Phase 1: Decision Trace Anatomy
The Problem
Not all decisions are equal. Capturing everything creates noise. Capturing too little misses the judgment that matters.
The Solution: The Exception-First Schema
Focus on exceptions and overrides—the moments where humans deviated from the default. These are the highest-signal decisions.
graph LR
Request[Request] --> Check{Policy?}
Check -->|Yes| Auto[Auto]
Check -->|No| Human[Human]
Human --> Trace[Trace]
Trace --> Store[(Store)]
classDef v-large font-size:24px,font-weight:bold;
class Request,Check,Auto,Human,Trace,Store v-large;
Schema Design
| Field | Type | Purpose |
|---|---|---|
decision_id |
UUID | Unique identifier |
timestamp |
ISO8601 | When the decision was made |
actor |
String | Who made the decision (human or agent) |
decision_type |
Enum | approval, override, escalation, exception |
context |
JSON | Snapshot of relevant state at decision time |
reasoning |
Text | Explicit explanation (if provided) |
inferred_factors |
Array | Extracted signals from context |
outcome |
JSON | What happened after (tracked asynchronously) |
outcome_score |
Float | Did this decision work? (0-1) |
What to Capture
| High Signal (Capture) | Low Signal (Skip) |
|---|---|
| Policy overrides | Routine approvals within policy |
| Escalations to senior staff | Standard workflow completions |
| Exceptions with explanations | Automated decisions |
| Decisions later reversed | Decisions with no follow-up |
Phase 2: The Precedent Graph
The Problem
Individual decision traces are useful. But the real power emerges when they connect—forming a Precedent Graph of organizational judgment.
The Solution: Similarity-Based Retrieval
When an agent faces a new decision, it queries the Precedent Graph for similar past situations.
graph LR
D1[Decision: Discount A] -->|similar_context| D2[Decision: Discount B]
D2 -->|precedent_for| D3[Decision: Discount C]
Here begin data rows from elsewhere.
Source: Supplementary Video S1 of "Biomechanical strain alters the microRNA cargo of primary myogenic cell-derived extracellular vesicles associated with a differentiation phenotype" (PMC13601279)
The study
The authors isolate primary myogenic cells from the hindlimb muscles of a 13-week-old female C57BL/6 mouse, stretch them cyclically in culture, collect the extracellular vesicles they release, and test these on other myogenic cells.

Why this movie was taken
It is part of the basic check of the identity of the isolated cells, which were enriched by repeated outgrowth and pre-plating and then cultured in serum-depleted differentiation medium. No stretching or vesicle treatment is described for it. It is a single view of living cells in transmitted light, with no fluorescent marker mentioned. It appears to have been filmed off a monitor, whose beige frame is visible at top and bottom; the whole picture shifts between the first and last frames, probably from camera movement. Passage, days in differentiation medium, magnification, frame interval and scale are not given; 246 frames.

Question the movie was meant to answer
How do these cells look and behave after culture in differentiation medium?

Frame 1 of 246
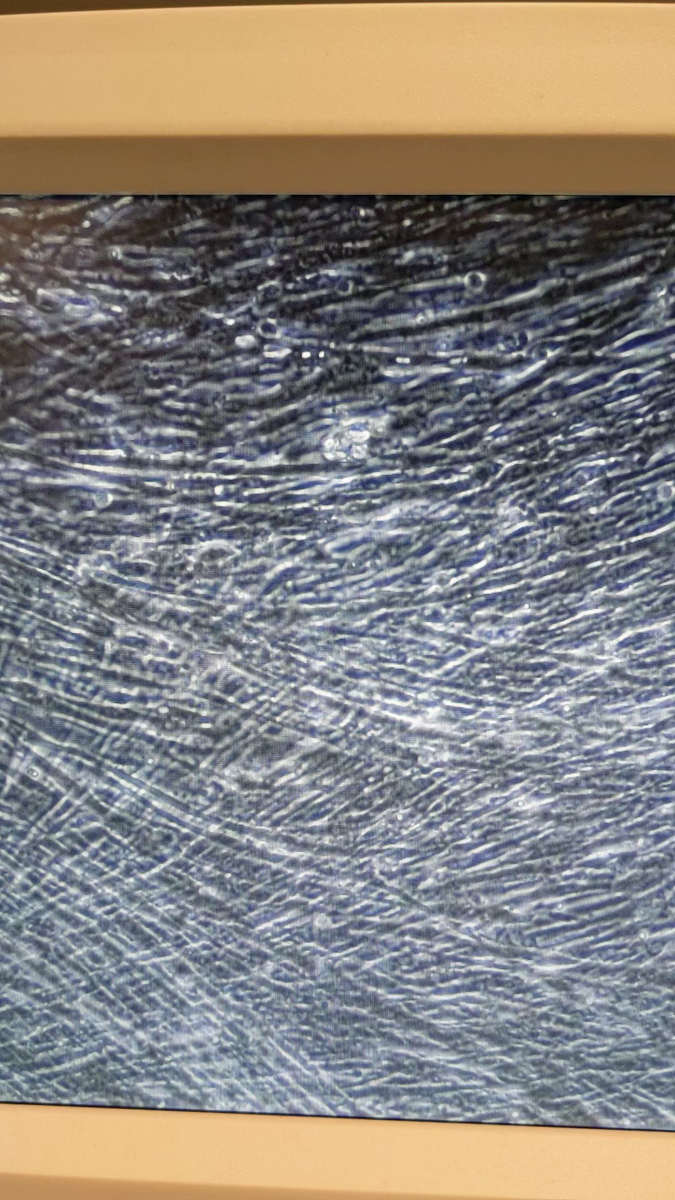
These are myogenic cells from adult mouse hindlimb muscle, descendants of the satellite cells that normally lie quiet beside muscle fibres and repair them. When serum is withdrawn, such myoblasts typically leave the cell cycle, switch on myogenin, align, and fuse into multinucleated myotubes. The myotubes then assemble actin and myosin into sarcomeres, along with the membrane and calcium-store machinery that couples excitation to contraction. In other muscle cultures, mature myotubes can twitch without a nerve, when spontaneous depolarisation releases calcium from the sarcoplasmic reticulum. Movement would therefore be a functional test of identity that a still image cannot give.

The culture is now confluent and strongly ordered: long, thin cells lie side by side in sweeping bands, and in one region two sets cross at an angle, suggesting overlapping layers. Neighbouring elongated cells probably set this alignment by crowding and contact guidance, which also favours fusion. Some of the longer, thicker strands are probably myotubes, but nuclei and striations are not resolved, and crowded fibroblasts can form similar swirls. Scattered round, refractile bodies and one tight cluster probably represent loosely attached or dying cells, which are common after serum withdrawal. Whether any strand contracts cannot yet be judged.

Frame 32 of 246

D1 -->|outcome| O1[Renewed]
D2 -->|outcome| O2[Churned]
classDef v-large font-size:24px,font-weight:bold;
class D1,D2,D3,O1,O2 v-large;
Query Patterns
| Query Type | Use Case | Example |
|---|---|---|
| Similar Context | Find decisions made in comparable situations | "What did we do for enterprise accounts with declining usage?" |
| Same Entity | Find all decisions for a specific customer/product | "Show me all exceptions we've made for Acme Corp" |
| Outcome-Filtered | Find decisions that worked (or didn't) | "What discount strategies led to successful renewals?" |
| Pattern Detection | Find recurring exception types | "We've overridden the 10% cap 47 times—policy gap?" |
Embedding Strategy
For similarity retrieval, embed decision traces using:
- Context Embedding — Vector representation of the situation
- Reasoning Embedding — Vector representation of the explanation
- Combined Embedding — Weighted combination for retrieval
[!IMPORTANT] Don't just embed the decision outcome. Embed the context that led to the decision. Similar outcomes don't mean similar situations.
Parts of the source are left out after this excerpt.